This could be seen as the making of a black college sitcom, but like so many other shows by Barris (and in a different way, so many of the series on Freeform), grown-ish has a way of making so many of these issues entertaining. In the second episode, Ana (who has been gunshy about dating) learned that her most recent boyfriend is a practicing celibate. So there were a fair amount of jokes about guys all wanting to have sex. But there was also a fairly sound discussion about Ana, who has always been religious, trying to find a way to understand her boyfriend. This led her to attending a youth church service unlike any I’ve seen on any medium and it later led to her finding a way to let God back into her life.

On a more serious note Aaron, the major student activist on this series, announced that he had been ignoring the Black Student Union because they didn’t take causes seriously. When he went to a meeting, though, he learned that the university had been investing in private prisons and using that money to pay for security.
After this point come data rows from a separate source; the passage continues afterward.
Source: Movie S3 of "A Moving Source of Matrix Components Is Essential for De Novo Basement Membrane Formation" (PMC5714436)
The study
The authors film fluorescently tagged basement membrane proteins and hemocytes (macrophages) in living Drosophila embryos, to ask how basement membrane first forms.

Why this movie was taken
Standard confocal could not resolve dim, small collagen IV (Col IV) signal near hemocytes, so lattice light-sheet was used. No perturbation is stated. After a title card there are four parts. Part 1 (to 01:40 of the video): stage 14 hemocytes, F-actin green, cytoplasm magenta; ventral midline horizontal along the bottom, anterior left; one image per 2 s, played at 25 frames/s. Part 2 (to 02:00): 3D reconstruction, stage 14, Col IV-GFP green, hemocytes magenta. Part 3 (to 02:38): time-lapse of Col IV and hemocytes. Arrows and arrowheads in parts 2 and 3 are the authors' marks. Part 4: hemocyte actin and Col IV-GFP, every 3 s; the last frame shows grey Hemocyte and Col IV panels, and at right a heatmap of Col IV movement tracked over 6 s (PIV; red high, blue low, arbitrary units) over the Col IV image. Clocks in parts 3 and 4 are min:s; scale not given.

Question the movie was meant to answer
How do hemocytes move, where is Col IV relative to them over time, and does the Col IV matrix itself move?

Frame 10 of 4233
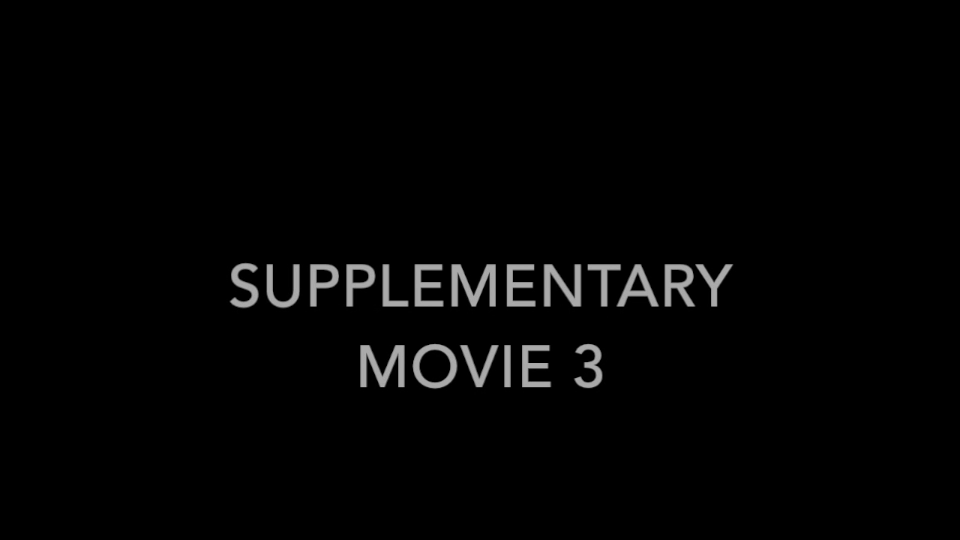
The system is the Drosophila embryo's hemocytes, migrating macrophages, and the basement membrane forming around them. From other work, these cells arise in the head mesoderm and spread along the ventral midline. Around stage 14 they move out laterally in the thin fluid-filled space between the epidermis and nerve cord, and contact repulsion helps space them evenly. Branched actin pushes out their broad lamellipodia, while actomyosin contraction and retrograde flow coupled to adhesions provide traction. Hemocytes are also a major embryonic source of collagen IV, a trimeric protein that is secreted and assembles into a network with laminin, nidogen and perlecan on tissue surfaces.

That dual role leaves open how soluble collagen becomes a continuous sheet. Migrating cells might lay it down as trails, or it might spread through the hemolymph and assemble at distant surfaces. Cells crawling over the new matrix might also pull on it. F-actin and cytoplasmic labels will report protrusion and cell body movement. Col IV-GFP can mark both protein still inside hemocytes and matrix outside them, so its position relative to the cell edge will matter.

This frame is only the title card; no cell or matrix is visible, so the state of the system cannot yet be judged.

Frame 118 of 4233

Aaron began to protest as he does, and it quickly turned very serious as two campus cops told him to take down his posters, then began to treat him very much as a felon. (The fact that one of the cops happened to be African-American was a very subtle jab at the nature of policing.) Aaron ended up being arrested while his girlfriend filmed the whole encounter. I really want to see how this turns out.

Honestly, as good as Shahdi still is, Zoey is now the weakest link of grown-ish. The series is far more of an ensemble piece than almost any of Barris’ other series, and in a way, I was getting fatigue watching Zoey try to find her place in the world and bouncing between Luca and Aaron. There are far more interesting stories going on, and the series far bigger than its lead. Zoey may not be grown-ish, but the cast and the writing sure are.

My score: 4 stars.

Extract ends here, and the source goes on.